- Born: 28 April 1950 (age 76) Solihull, England
- Education: University of Oxford University of Sheffield
- Known for: Reversible-jump Markov chain Monte Carlo
- Awards: Guy Medal (Bronze, 1987; Silver, 1999)
- Scientific career
- Workplaces: University of Bath University of Bristol University of Durham University of Wisconsin–Madison University of Technology, Sydney
- Doctoral advisor: Douglas P. Kennedy
- Website: petergreen5678.github.io

= Peter Green (statistician) =

British statistician

Peter James Green, FRS (born 28 April 1950) is a British Bayesian statistician. He is emeritus Professor of Statistics at the University of Bristol. Until 2024, he was a Professorial Research Fellow at Bristol, and until 2022 a distinguished professor at the University of Technology, Sydney. He is distinguished for his contributions to computational statistics, in particular his contributions to spatial statistics and semi-parametric regression models and also his development of reversible-jump Markov chain Monte Carlo.

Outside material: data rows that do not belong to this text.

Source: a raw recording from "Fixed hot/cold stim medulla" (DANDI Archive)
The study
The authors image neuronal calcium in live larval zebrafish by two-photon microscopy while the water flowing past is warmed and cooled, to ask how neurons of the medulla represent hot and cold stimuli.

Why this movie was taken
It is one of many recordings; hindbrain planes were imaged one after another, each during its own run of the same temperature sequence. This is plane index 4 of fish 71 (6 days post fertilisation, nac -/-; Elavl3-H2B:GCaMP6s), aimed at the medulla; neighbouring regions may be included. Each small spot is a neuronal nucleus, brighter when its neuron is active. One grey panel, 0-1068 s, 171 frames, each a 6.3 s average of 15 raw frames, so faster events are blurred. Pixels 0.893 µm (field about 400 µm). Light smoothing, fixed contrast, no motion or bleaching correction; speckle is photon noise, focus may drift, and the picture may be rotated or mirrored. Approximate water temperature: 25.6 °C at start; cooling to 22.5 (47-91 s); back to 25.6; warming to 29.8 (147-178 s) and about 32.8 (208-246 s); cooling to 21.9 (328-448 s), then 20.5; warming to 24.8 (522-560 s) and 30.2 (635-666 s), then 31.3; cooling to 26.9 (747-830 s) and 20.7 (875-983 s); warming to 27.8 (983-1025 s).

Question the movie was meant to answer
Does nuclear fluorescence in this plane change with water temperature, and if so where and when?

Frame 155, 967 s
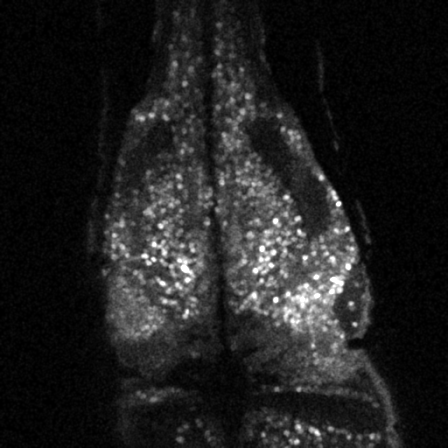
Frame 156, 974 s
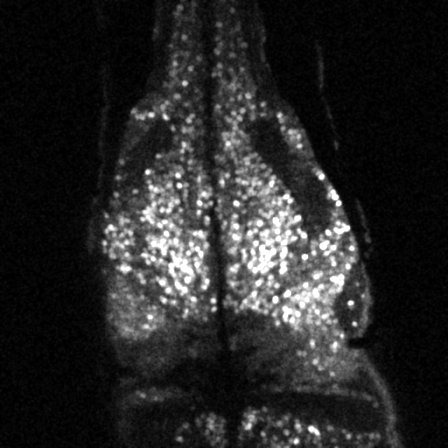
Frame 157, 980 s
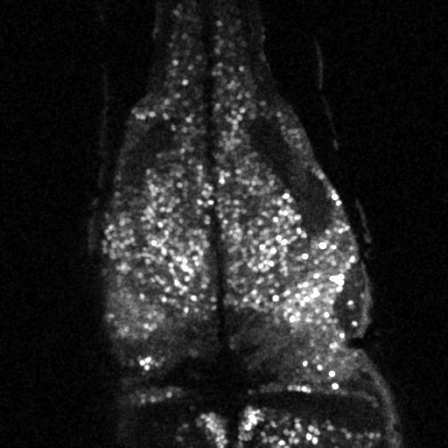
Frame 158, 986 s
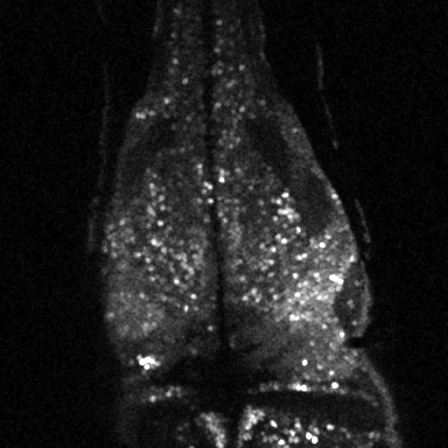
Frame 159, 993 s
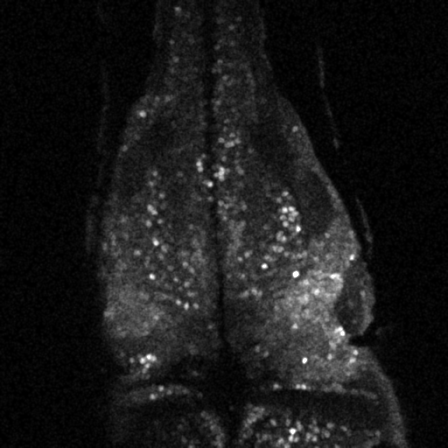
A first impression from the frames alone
A non-thermal burst ignites the medulla and reaches the midbrain about one frame later. Seen: medullary neurons fill in at 967 s, peak at 974 s and are largely back by 986 s. The medial tectal pair has only begun at 974 s, peaks at 980 s and lingers. The spinal end does not surge, and the probable cerebellum changes little. Water was cooling smoothly, so temperature level or rate cannot readily set this timing. Inference: a struggle or arousal command with delayed midbrain input. A stranger option is a seizure-like or slowly spreading event: the two sites are roughly 150 µm apart and peak about 6 s apart. However, intermediate tissue does not light in order and recovery is quick, so true spreading depolarization looks unlikely.

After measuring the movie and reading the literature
Hindbrain burst followed seconds later by midbrain cells
Once in this recording of a larval zebrafish in changing water temperature, most hindbrain neurons in view flared together for about 20 seconds and a pair of midbrain cell groups followed about 7 seconds later; a similar hindbrain burst with a few late forward cells was seen once in another plane of the same fish, and its cause is untested.

What could not be tested comes first. There is no tail or nerve recording and no raw 0.42 s frames, so neither the cause of the burst nor the true sub-frame delay is known.

What is seen. Between 967 and 986 s the rostral medulla on both sides rises to about three times its usual brightness, and 207 of 289 responding nuclei peak in one 6.3 s frame. It is the largest event of the movie. Paired cells at the medial tectal edge, probably torus longitudinalis (TL), follow: 11 of 18 spots peak one frame later, 5 later still, 2 not later. The centroid lag is 7.1 s (5.9-9.0 across spots). A left cluster in the probable cerebellum is later, 5 of 6 spots dark at the medullary peak, but its lag is loose (6.3-15.4 s).

Could processing have made it? Averaging 15 frames blurs timing to 6.3 s and hides brief bouts; it cannot move a peak by a whole frame. Saturation clips about 1% of pixels at the peak. TL is dark in all 19 other frames with the same in-plane shift. Depth was not measured, and a single plane cannot show where the activity began.

Two corrections to the first reader: the spinal end does surge, chiefly at 955 s in a movement-blurred frame, and the probable cerebellum does respond.

Against my reading. TL onset overlaps the medullary peak: only 4 of 18 spots are dark in that frame. TL follows none of 12 other surges in the movie, so it is not a routine movement echo. TL and the cerebellar cluster also rise in cold water earlier. In the other plane of this fish a burst at 553 s is followed by a rostral row (6 of 6 spots peak later, 4 of 6 dark at the burst), but similar late counts occur there without a burst. That burst also lies within one frame of a smaller surge in this movie at the same warming step, so a temperature trigger is not excluded. No other fish repeats it (0 of 3 movies).

I favour a strong motor or arousal episode, about 60%. The nearest work, PMC10667368, shows TL firing within a few hundred milliseconds of swims. What is left as new is a seconds-long lag, seen once. A threshold effect or a second movement could explain it. A seizure-like wave (PMC9139036) is unlikely: no gradient in the medulla, cerebellum after TL, quick recovery.

Shown: burst, order, one partial repeat. Inferred: motor origin, TL and cerebellar identity.

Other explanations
1. Temperature trigger or gate (about 20%). Both bursts lie near a ramp and one matches a smaller surge at the same stimulus phase (above). Against: the two large bursts fall in opposite phases and neither repeats at full size.

2. Threshold or slow indicator rather than neural delay (about 20% for TL). TL is +9% at 155 and overlaps the medullary peak; a threshold crossed only by peak drive could shorten the real lag. Harder for the cerebellar cluster (5 of 6 dark at 156) and the plane-0 row (4 of 6 dark at 89).

3. A separate later event, such as a second or eye movement (about 20%). Not testable here.

4. Seizure-like caudo-rostral wave (about 5%). Spinal, medulla, TL order resembles it (PMC9139036). Against: 18 s gap, no medullary gradient, cerebellum after the more rostral TL, recovery in about 20 s.

5. Spreading depolarisation (under 2%). Same objections. Fish 76 shows a field-wide sustained state for comparison.

6. Motion or depth artefact (under 3%). Matched-shift frames show TL dark, 0 of 19; true depth was not measured.

Rivals overlap, so figures do not sum to 100.

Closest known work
NEAREST: PMC10667368 (opened). Spontaneous fictive swims are followed by calcium transients in 214 of 352 TL neurons, within a few hundred ms. Same: TL active after a motor-type event. Left as new: a lag near 7 s behind a medulla-wide burst, no response to smaller surges, and a later cerebellar-edge cluster; here one event, no motor recording.

PMC12265949 (passages opened): noradrenergic drive gives fast excitation then delayed inhibition of hindbrain motor circuits, with struggle-like swims. Differs: futility assay; TL not in the passages returned.

PMC9139036 (passages opened): drug-induced seizures with a caudo-rostral ictal wave. Differs: convulsant, brain-wide.

PMC6134141 (passages opened): locomotion-related hindbrain cells; struggles excluded.

PMC8788132 (passages opened): TL input to tectum, visual.

PMC7082427, PMC7886788 (abstract openings only): TL anatomy and connections.

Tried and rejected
- In-plane drift as the source of TL: rejected, 0 of 19 matched-shift frames bright.
- A wave within the medulla: no gradient in main (rho 0.01); plane 0 weak and not significant (rho 0.16, p=0.07).
- Field-wide counts of late-onset nuclei: not specific, 9-64 after ordinary surges and 47 for the burst.
- Rostral-only late counts: frame 156 ranks first of 153 in main, but in plane 0 frame 143 scores above the burst, so this is weak support there.
- My earlier statement that the bursts do not recur at matching stimulus phases is withdrawn: main frame 88 is a smaller surge at the plane-0 burst's phase.
- 'Late' frames in rec_16127228 and rec_16127260 with up to 80 rostral spots coincide with no sampled burst peak, so late rostral rises also occur without bursts.
- Raw 0.42 s frames: not available.

== Education and career ==
Green was born in Solihull and attended Solihull School. He studied mathematics at Oxford University before moving to the University of Sheffield for postgraduate study, where he was awarded an MSc in probability and statistics and a PhD in applied probability.

In 2024, Green had publicly questioned the usefulness of specific evidence in relation to the case of Lucy Letby, who was convicted of the murder of a number of babies in her care, namely the staff rotas and blood samples from babies who had collapsed with low blood sugar. However lawyers for the affected families declared during the subsequent hospital inquiry into the neonatal deaths that he and others questioning the conviction "should be ashamed of themselves".

== Honors and awards ==
Green was elected a Fellow of the Royal Society in 2003. He served as president of the Royal Statistical Society from 2001 to 2003, having previously been awarded its Guy Medal in both Bronze (1987) and Silver (1999). He held a Royal Society Wolfson Research Merit Award from 2006 to 2011. He was president of the International Society for Bayesian Analysis for the year 2007.

He is currently Chair of the Trustees of the journal Biometrika, and was editor of the journal Statistical Science for 2014–2016.